● About this exercise
Starting at the top of the entries, restate word for word each line up to and including the one with "Frame 1, 61.1 h".

START Supplied data

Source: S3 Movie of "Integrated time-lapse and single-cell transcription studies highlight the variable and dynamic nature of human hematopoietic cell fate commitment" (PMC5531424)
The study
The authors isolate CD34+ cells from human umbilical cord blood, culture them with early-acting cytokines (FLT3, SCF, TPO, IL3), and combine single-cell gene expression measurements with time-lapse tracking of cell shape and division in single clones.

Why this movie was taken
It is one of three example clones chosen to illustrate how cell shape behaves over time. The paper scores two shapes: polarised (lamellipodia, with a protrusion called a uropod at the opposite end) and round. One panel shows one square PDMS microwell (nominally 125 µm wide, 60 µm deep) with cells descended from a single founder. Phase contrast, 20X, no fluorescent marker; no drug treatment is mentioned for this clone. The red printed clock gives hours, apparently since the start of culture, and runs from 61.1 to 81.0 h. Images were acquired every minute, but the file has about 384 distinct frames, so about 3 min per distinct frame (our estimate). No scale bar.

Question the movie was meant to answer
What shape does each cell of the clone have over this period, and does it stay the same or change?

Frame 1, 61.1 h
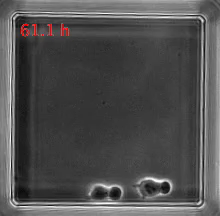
The clone descends from one human cord blood CD34+ cell, a blood stem or progenitor cell kept alive and pushed into cycle by FLT3 ligand, SCF, TPO and IL3. The microwell confines the descendants, so they can be followed together as a family. In other motile leukocytes and progenitors, polarity comes from actin polymerisation pushing out a lamellipodium at the front while actomyosin contracts the rear into a uropod; a round cell lacks this front-rear axis. The experiment asks which shape each relative adopts and whether it keeps it, since shape may report a fate choice that is still unsettled.

At 61.1 h the clone probably consists of two cells, both polarised, resting near one wall. The clearer one spreads a thin, ruffled front with fine spikes, holds its dense body, probably including the nucleus, behind it, and narrows through a neck into a compact knob that fits a uropod. At roughly 20 µm long by the nominal well width, it is well stretched. Its neighbour is also two-lobed, but its front is less obvious and its lobes are nearly equal, so it could instead be two round cells touching or a late division. Without a nuclear marker, only later movement will show whether its lobes travel as one cell.

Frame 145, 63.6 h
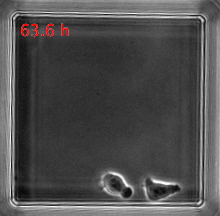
One cell repeatedly loses and rebuilds its front-rear axis, while the other stays polarised throughout. The neighbour with the ambiguous lobes rounds into a single sphere by 61.6 h and the count stays at two, so it was one polarised cell, not two touching cells or a late division.

That sphere stays at the wall while its polarised relative presses on it, uropod against it, around 62.0 h, then pushes out spikes and polarises just before 62.2 h. It is round again at 62.7 h, elongates briefly at 63.0 h, rounds once more and spreads by 63.6 h into a wedge with a broad edge and tapering tail. The two can be followed through their contact without a swap, so all these switches belong to one cell. These rounds are probably not mitotic, since each ends without a division. The collapse at 62.7 h takes only about 2-4 minutes, which suggests rearrangement of existing actin and myosin, probably a shift in the balance between Rac-driven protrusion and Rho-driven contraction known from T cells (PMC2808253), rather than a new gene programme.

The persistently polarised cell keeps its knob-like uropod while swinging its axis around, so it can steer without dismantling polarity.

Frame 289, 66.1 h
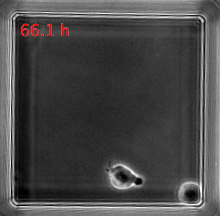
Both relatives now switch shape, so the steadier cell is not fixed in its polarised state, as "persistently polarised" suggested. From 63.6 to 64.5 h it travels about 30 µm with its spiky ruffled end leading and the knob trailing, which supports reading the knob as a uropod. It then loses the knob by 64.9 h, is a sphere from about 65.2 h except for a brief elongation at 65.8 h, and has a front and uropod again by 66.1 h.

The other cell leaves the wall polarised at about 63.8 h but is a smooth sphere by 64.1 h. It makes only brief protrusions at 64.6 h, settles in the corner, and at 65.7 h stretches out along the wall for a few minutes before rounding by 65.8 h. It then returns to the corner, still round, at 66.1 h. The cells approach but do not pass each other, so the cell now migrating is the steadier one.

The count stays at two, so neither rounding ended in division. The relatives switch mostly out of step under the same cytokines, so the trigger probably lies inside each cell, in its actomyosin balance, though wall contact could contribute.

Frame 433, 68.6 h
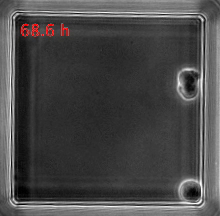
The two relatives now diverge: one keeps migrating and switching shape, while the other stays a sphere in its corner from 66.1 to 68.6 h. The mobile cell turns its front and covers about 80 µm between 66.5 and 67.4 h, roughly 1.6 µm/min, with its uropod trailing, so its polarity is driving migration. After reaching the wall it turns, then becomes a sphere with a few small protrusions at 67.7-67.8 h. It has a front and rear again by 67.9 h, heading away from the wall. By 68.6 h it is back at the wall, two-lobed but without a neat knob. Wall contact may help collapse the axis, but does not always do so.

The corner cell stays round far longer than in its earlier rounds, shifting only a few micrometres and showing at most a tiny, short-lived nub. About 2.5 h is long for ordinary mitotic rounding, and it has not divided. It has probably settled into a low-protrusion, non-migratory state. Whether this marks a lasting fate difference cannot be told yet.

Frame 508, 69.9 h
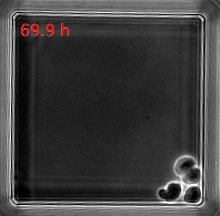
Both relatives divide within about 45 minutes of each other, taking the clone from two cells to four. The long-rounded corner cell splits at 69.2 h, within about 2 minutes, into two similar-sized daughters pressed along a flat boundary. That corrects my reading of it as settled into a non-migratory state: its rounding ended in mitosis, though nearly 3.5 h is long, so it probably rounded well before M phase.

The mobile cell loses its lobes by 68.8 h, keeps small ragged protrusions until about 69.2 h, and is then a clear sphere until 69.9 h, when it splits into two overlapping daughters. Its last 40 minutes of smooth rounding fit ordinary mitosis, when cortical actomyosin stiffens the cell. The sphere still shifts about 35 µm along the wall from 69.0 to 69.7 h, perhaps passively.

The corner daughters already differ at 69.9 h: one, probably polarised, has a knob, while its sister is compact. The near-synchrony suggests the founder's daughters inherited similar cell-cycle timing.

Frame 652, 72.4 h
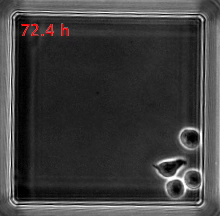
The clone now certainly has four cells, and its daughters start out mostly round, polarising only briefly and not together for long. By 70.4 h the two overlapping bodies have separated into distinct, similar-sized cells, confirming that the mobile cell divided. The knobbed corner daughter is compact again within minutes. Around 70.4-70.6 h both of the mobile cell's daughters briefly draw out a tip or tail, and all four are round by 70.8 h. Fresh from division, they are unlikely to be preparing for mitosis, so roundness here is probably a low-protrusion interphase state.

One daughter of the mobile cell elongates with a fine spike at 71.2 h, for only a few minutes. All four are round again at 72.0 h. Just after 72.1 h a daughter of the corner cell stretches along the side wall, squeezes up between its relatives and the wall, and then turns toward the open well. By 72.4 h it is about 22 µm long with a pointed front and a knob-like uropod behind.

Its passage pushes the uppermost sphere about 15 µm along the wall. Daughters of both mothers thus retain the ability to switch shape, with no lasting difference yet.

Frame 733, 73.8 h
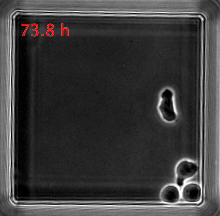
The four daughters now split into two polarised, motile cells and two round ones, a few hours after division. The drawn-out cell first loses its axis, so all four are spheres at 72.9 h. By 73.1 h it has rebuilt a neck and knob, and a round relative in the corner has drawn out a pointed end; both are clearly polarised by 73.3 h. Unlike the brief episodes noted before, two cells are now polarised together, over about 40 minutes.

The first, a daughter of the corner cell, leaves its relatives at roughly 1 µm/min with its knob trailing, again fitting a contractile uropod. Near 73.7 h its body bends round while the knob persists, and by 73.8 h the knob lies on the opposite side, so it turns rather than rebuilding its axis. The second, most likely a daughter of the mobile cell, slides beneath a round relative, then crosses back over the round pair, leaving its tail wedged between them by 73.8 h.

Shared cytokines and crowding thus allow both shapes at once. By position, each division has so far given one polarised and one round daughter, so the split falls between sisters rather than between the two lineages. It could still be transient switching rather than a fate split.

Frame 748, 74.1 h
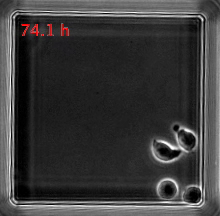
The two polarised relatives keep a front-rear axis and steer with it, while the other two stay round, so the two-and-two split has now lasted about 50 minutes. The upper cell comes back toward its relatives at roughly 1.5 µm/min with its narrow lobe trailing. That lobe is therefore a working uropod, and the cell has reversed its direction of travel.

The lower polarised cell draws its tail out of the gap between the round pair and climbs the wall until it meets its returning relative front to front just before 74.0 h. Within about 2 minutes its front swings off the wall, and by 74.1 h it has a broad, curved front facing the open well and a tapered rear at the wall side. The timing fits a turn triggered by contact, though the wall or internal repolarisation could contribute. Probably actin growth at the front was redirected while rear contraction continued. The upper cell keeps its axis through the same encounter.

The round cells move apart by a few micrometres without forming a front, perhaps passively. Roundness thus goes with little migration here, but lasting fate remains unknown.

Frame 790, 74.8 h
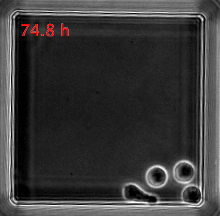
The two-and-two split breaks down: one polarised daughter loses its axis while its polarised relative pushes between the round pair, leaving one polarised and three round. The cell that had faced the open well folds its knob against its body by 74.2 h and is a sphere by 74.3 h. A collapse within about 10 minutes, away from the wall, again suggests actomyosin rearrangement, and it favours transient switching over a stable fate split.

The other cell keeps its knob trailing as it wedges between the round cells. Its body makes little headway from 74.4 to 74.6 h while it bends around the corner cell, then slips along the wall beneath the other and covers nearly 20 µm between 74.7 and 74.8 h. Rear contraction probably helps squeeze the bulky nucleus through.

The neighbours yield: one is lifted off the wall and the corner cell briefly deforms, yet neither builds a front. Contact and pushing are therefore not enough to polarise them here, and round cells can move passively.

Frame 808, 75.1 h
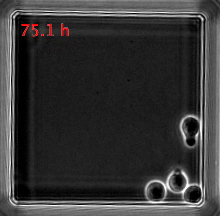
Polarity changes hands within the clone: the cell that had squeezed through rounds up just as a round relative builds a front and leaves. That relative is the cell that had faced the open well and collapsed at 74.3 h, so its roundness lasted only about half an hour, which further favours transient switching over a fate split. The squeezing cell still has a neck and uropod at the first 74.9 h view, but is a sphere about 3 minutes later, so its rear probably merged into the body as cortical tension evened out.

The relative near the side wall first grows a small knob, then migrates about 25-30 µm up the wall with that knob trailing. It pauses around 75.0 h to fan out a broad, spiky front, then narrows as body and uropod advance again. This fits actin-driven spreading followed by rear contraction.

The middle round cell shifts against the corner cell, becomes irregular, and by 75.1 h bears a small knob on its free side, either early polarity or a bleb. The corner cell stays round. Because these changes follow the earlier pushing within minutes, my view that contact did not polarise the neighbours needs softening: a delayed response remains possible.

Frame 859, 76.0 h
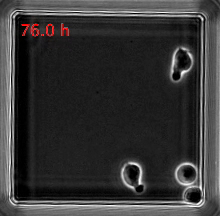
The clone returns to two polarised, migrating cells and two round ones, because the cell that had squeezed through and rounded up rebuilds its front-rear axis. Its first attempt fails: it pushes ragged protrusions away from its neighbours at 75.4 h but is a sphere at 75.5 and 75.7 h. It extends a similar ragged end along the wall by 75.9 h, then leaves with a knob-like uropod behind it, covering about 25-30 µm by 76.0 h, roughly 3 µm/min. Lasting polarity probably requires actin growth at the front to be joined by a contractile rear.

The upper cell stays polarised at every sampled time, leaving the wall, returning and moving off again while its uropod swings round, so it steers without dismantling its axis.

The middle cell's small knob is gone by 75.3 h and no migration follows, favouring a bleb or an aborted polarisation. It shifts to the side wall and stays largely round, like the corner cell. Rounding is thus reversible without division, again supporting transient switching.

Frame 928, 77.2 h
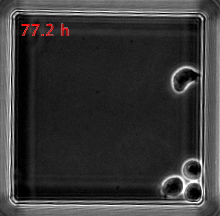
Both migrating daughters lose their front-rear axis within about half an hour of each other, leaving all four cells round before one repolarises. The lower cell turns back toward the round pair, stretching to three lobes with a fine spike by 76.2 h, but is a sphere at 76.4 h before clear contact, so touching its relatives was probably not needed for collapse. The upper cell climbs the wall at about 1.5 µm/min, uropod trailing, and rounds by 76.6 h after reaching the far corner.

The upper cell has a knob again by 77.0 h, then bends with a tapered end at the wall by 77.2 h, probably re-aiming its axis. The lower cell shows only small, ragged protrusions.

Both spheres shift roughly 10 µm between samples with no neighbour pushing them, so round cells can relocate by drift, wall interactions or unseen protrusions. The corner and side-wall cells stay round. No cell divides, so these roundings remain non-mitotic and again favour transient switching.

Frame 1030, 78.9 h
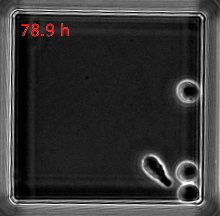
The shapes change hands again: the corner cell, essentially round for about 8 h, polarises and leaves, while the upper migrating cell rounds up. At 78.7 h the corner cell is still compact. At about 78.8 h it stretches along the wall beneath its relatives, and within minutes it has a spiky front and a knob behind. By 78.9 h it is about 25 µm long, its broad end toward the open well, and has moved roughly 30 µm in a little over 10 minutes, so a working front and uropod drive its departure. A very long round phase therefore need not lead to division.

Its passage lifts the lower round cell off the wall. That cell ends beside the side wall, while the former side-wall cell drops into the vacated corner. Both stay round, so being pushed does not polarise them here.

The upper cell climbs with its knob trailing and remains polarised near the far corner through 78.4 h. It is then a sphere within a few minutes, by about 78.5 h. It comes about 30 µm back down the wall, the last 20 µm or so while round, perhaps passively or through unseen protrusions.

Four cells remain, so transient switching is still favoured, though it is unequal among relatives.

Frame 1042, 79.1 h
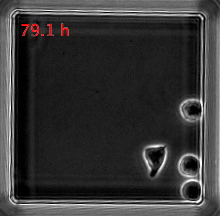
The newly polarised cell that left the corner keeps its front-rear axis and steers with it. At 79.0 h its leading edge is ragged with fine spikes, and a clear neck now sets off a knob at the rear, supporting my reading of front and uropod. Within minutes the ragged edge is lost and the body bends while the knob stays behind. By 79.1 h a broad front with one spike faces up the well, roughly 60° from its 79.0 h heading, and the rear tapers below. Its centre has moved less than 10 µm, so it mainly re-aims, probably by stopping actin growth on one side and starting it on another while the contractile rear persists.

The upper cell stays compact yet slides about 13 µm down the wall, steadily at roughly 1 µm/min, becoming slightly irregular against it. The cell now at the side wall moves the opposite way, a few micrometres off the new corner cell, so one shared current is unlikely to explain both; weak wall adhesion or unseen protrusions could. One polarised and three round cells remain.

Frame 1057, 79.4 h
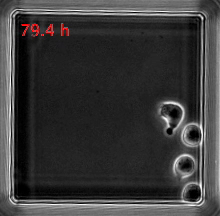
The polarised cell turns its re-aimed axis into migration, climbing about 30 µm past its round relative at roughly 2 µm/min with the knob trailing. The advance is uneven: around 79.3 h the body jumps about 15 µm between samples behind a ragged, spiky front. The cell then stretches while its uropod stays beside the round relative, before the rear catches up by 79.4 h. This fits actin-driven extension followed by rear contraction, perhaps with brief adhesion at the uropod. Its front now hooks toward the open well, so it is steering again.

The upper round cell slides about 20 µm down the wall, stalls as its relative passes, and moves back a few micrometres without building a front, so this close passage does not polarise it here.

The side-wall cell first presses against the corner cell, turns slightly angular and then leaves the wall with a thin edge or tail beneath it. This may be early polarity, but it has no clear front yet. The corner cell remains round.

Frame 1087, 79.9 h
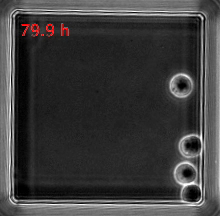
The clone returns to four round cells as its one polarised member loses its front-rear axis, again favouring transient switching. That cell first climbs about 35 µm in 20 minutes, with its uropod trailing throughout and its front swinging between the side wall and the open well, so it steers without dismantling the axis. At 79.8 h the front is ragged and hooked. About 5 minutes later the uropod is gone, the cell is a compact, pointed oval, and its body lies close to where the uropod had been. Probably front adhesions released and the cortex pulled the body rearward as rear tension evened out. It is a sphere by 79.9 h, several micrometres further back, perhaps by drift. No relative or wall touches it visibly, so contact was probably unnecessary; whether it will divide is unknown.

The side-wall cell loses its thin edge by 79.5 h and stays largely round against the corner cell, making early polarity unlikely. The round wall cell slides about 7 µm toward them, mostly late.

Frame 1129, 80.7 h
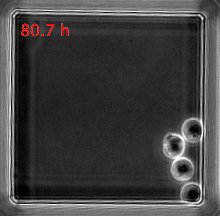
Polarity changes hands again: the round wall cell, compact for about 1.5 h, builds a front-rear axis within about 4 minutes, then loses it, leaving four essentially round cells. By 80.1 h it has a fine spike at its front and a knob-like uropod behind, before visibly touching the descending sphere, so contact was probably not needed to start polarity. They meet just after 80.1 h, and within a few minutes the front swings off the wall to face the open well, uropod trailing. Contact may help redirect it.

It stays polarised until about 80.6 h, then collapses within a few minutes. By 80.7 h it is compact with a ragged edge, its body about 5 µm from where its rear had been. This repeats the earlier rearward collapse and fits front release as cortical tension evens out.

The recently polarised upper cell slides about 24 µm as a sphere, is deflected to the wall at contact, then slides more slowly. The side-wall cell shifts slightly off the corner cell, and neither polarises. No cell divides, further favouring transient switching.

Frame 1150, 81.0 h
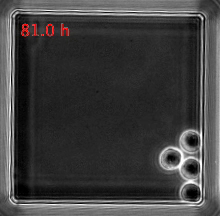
All four daughters end the movie round, so the clone closes in a shared low-polarity state that was reached gradually rather than set by division. The cell that had just collapsed smooths its ragged edge into a sphere by about 80.8 h, which fits the last protrusions retracting as cortical tension evens out.

The side-wall cell briefly turns angular around 80.8 h while touching two relatives, then is smooth again within minutes and lies against the wall, about 5 µm away. No front or uropod follows, so this was probably deformation by its neighbours or a weak, aborted protrusion. Near 81.0 h it shifts a few micrometres off the corner cell, and the two relatives above it shift with it, then all three mostly settle back. Touching spheres thus probably push one another passively, though an unseen protrusion could have started the shift.

The count stays at four. Over the movie, shape is a reversible state, used unequally. Two daughters, probably one from each division, polarised several times. A third stayed essentially round for about 8 h before migrating once. The present corner cell made only brief knobs or edges after its division. Whether that inequality foreshadows fate cannot be told from shape alone.

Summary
Each cell in this small CD34+ family can at least begin to polarise, and most build a front-rear axis, migrate with it and dismantle it. The front advances as a ruffled, spiky edge while the knob-like uropod trails. As in T cells, where Rac-driven actin growth extends the front and Rho signalling is needed for uropod extension and rear detachment (PMC2808253), actin growth probably drives the front and actomyosin contraction the rear.

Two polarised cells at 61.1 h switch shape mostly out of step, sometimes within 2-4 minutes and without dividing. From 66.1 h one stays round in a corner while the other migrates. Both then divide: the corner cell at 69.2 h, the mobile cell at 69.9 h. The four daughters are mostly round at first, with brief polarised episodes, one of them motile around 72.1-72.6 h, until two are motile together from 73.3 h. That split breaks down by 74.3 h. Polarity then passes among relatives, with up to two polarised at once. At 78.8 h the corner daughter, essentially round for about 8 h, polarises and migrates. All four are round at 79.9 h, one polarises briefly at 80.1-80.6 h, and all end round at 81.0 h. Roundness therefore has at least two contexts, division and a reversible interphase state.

END Supplied data

● Exercise solution
Source: S3 Movie of "Integrated time-lapse and single-cell transcription studies highlight the variable and dynamic nature of human hematopoietic cell fate commitment" (PMC5531424)
The study
The authors isolate CD34+ cells from human umbilical cord blood, culture them with early-acting cytokines (FLT3, SCF, TPO, IL3), and combine single-cell gene expression measurements with time-lapse tracking of cell shape and division in single clones.

Why this movie was taken
It is one of three example clones chosen to illustrate how cell shape behaves over time. The paper scores two shapes: polarised (lamellipodia, with a protrusion called a uropod at the opposite end) and round. One panel shows one square PDMS microwell (nominally 125 µm wide, 60 µm deep) with cells descended from a single founder. Phase contrast, 20X, no fluorescent marker; no drug treatment is mentioned for this clone. The red printed clock gives hours, apparently since the start of culture, and runs from 61.1 to 81.0 h. Images were acquired every minute, but the file has about 384 distinct frames, so about 3 min per distinct frame (our estimate). No scale bar.

Question the movie was meant to answer
What shape does each cell of the clone have over this period, and does it stay the same or change?

Frame 1, 61.1 h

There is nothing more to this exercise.